Mechanistic model for prediction of the residual tensile strength of FRP wires

Abstract

In-service cables made of fiber-reinforced polymer (FRP) wires experience repeated loading during their service life, which gradually degrades their load-carrying capacity. This paper proposes a mechanistic model to predict the residual tensile strength of the FRP wire, based on the state of damage inside the FRP wire as a function of the loading cycle. The mechanistic residual strength model developed here is an extension of the progressive fatigue damage model (PFDM) proposed recently by the authors. The main failure mode in the FRP wire in the PFDM is fiber breaks, allowing for the state of damage in the FRP wire to be determined for a specified maximum fatigue stress level and number of cycles.
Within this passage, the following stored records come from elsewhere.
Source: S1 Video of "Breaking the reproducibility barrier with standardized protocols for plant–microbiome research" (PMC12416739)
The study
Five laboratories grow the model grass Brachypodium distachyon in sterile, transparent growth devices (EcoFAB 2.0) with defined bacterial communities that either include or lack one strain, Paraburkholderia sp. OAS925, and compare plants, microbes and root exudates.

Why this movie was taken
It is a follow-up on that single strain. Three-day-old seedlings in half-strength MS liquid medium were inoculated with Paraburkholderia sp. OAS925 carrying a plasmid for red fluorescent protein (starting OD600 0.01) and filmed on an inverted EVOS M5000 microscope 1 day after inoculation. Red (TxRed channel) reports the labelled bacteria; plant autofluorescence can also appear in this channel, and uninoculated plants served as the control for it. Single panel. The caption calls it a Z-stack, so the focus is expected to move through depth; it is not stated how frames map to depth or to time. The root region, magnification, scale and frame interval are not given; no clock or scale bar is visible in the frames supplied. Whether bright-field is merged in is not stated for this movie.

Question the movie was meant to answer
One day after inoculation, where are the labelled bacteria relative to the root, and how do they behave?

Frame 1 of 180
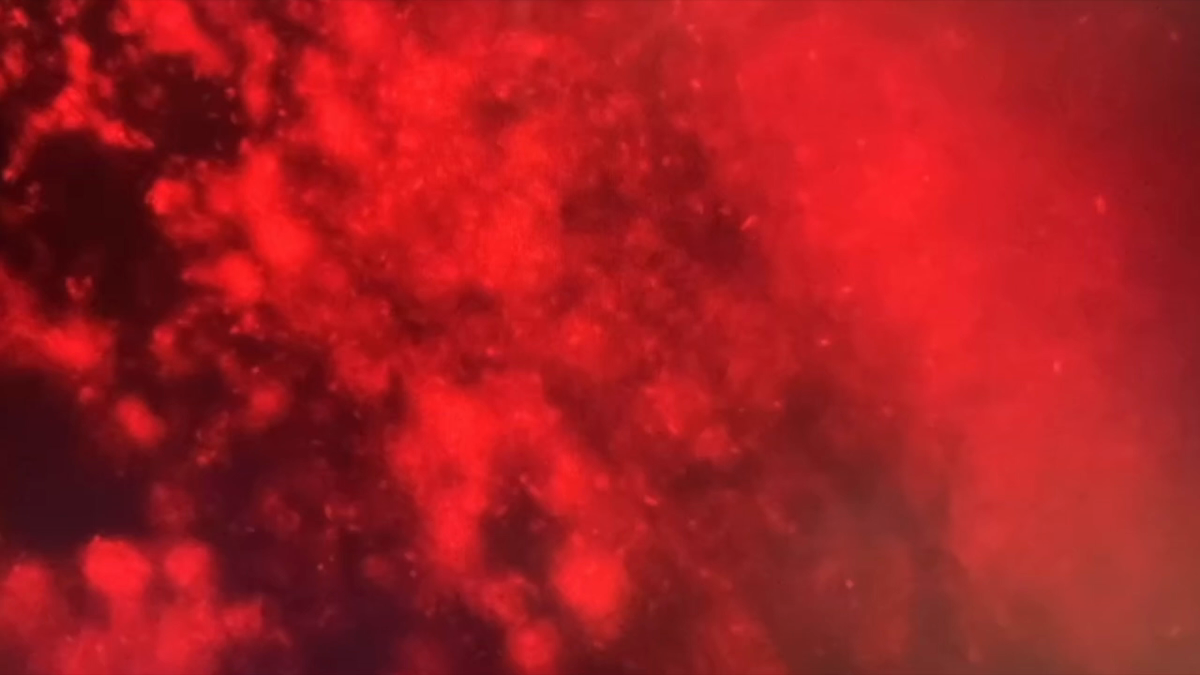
A young Brachypodium root and Paraburkholderia sp. OAS925 share this liquid medium. Grass roots are known to release sugars, organic acids and amino acids, along with mucilage and shed cap cells, and this supply feeds bacteria at the root surface. Related Paraburkholderia swim with flagella, follow chemical gradients and then attach, often building matrix-bound aggregates. The experiment asks where on this scale, from free swimmer to settled colonist, the OAS925 cells sit after one day.

The bacteria have already built a dense, patchy population here. RFP signal fills rounded and irregular clumps that merge into a larger mass, separated by gaps with few labelled cells. Small specks, some short and rod-like, lie along clump edges and in the gaps, and are probably single bacteria or small groups. Because inoculation began at OD600 0.01, growth on exudates together with clustering probably produced this density, though the frame shows neither process.

The broad, smooth band beside the clumps may be root tissue, bacteria out of focus, or both; plant autofluorescence could contribute, and no root cell outlines settle it. Attachment to the root therefore remains unproven, and one frame cannot tell swimming cells from drifting or fixed ones.

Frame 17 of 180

These results are then used as the input to calculate the residual strength of the FRP wire. Results indicate that the model can predict the residual strength of FRP wires well compared with the experimental data that has appeared in the literature. The proposed model is shown to provide a better understanding of the influence of the fatigue loading conditions on the residual tensile behavior of FRP wires, specifically, the effect on the residual stress-strain response, the kinetics of fiber element breaks, and the critical damage cluster. Moreover, the proposed model allows validation of the adequacy of safety factors typically adopted by designers to consider the degradation in strength of FRP cables, which is critical for the successful design and realizing the full potential of FRP cables.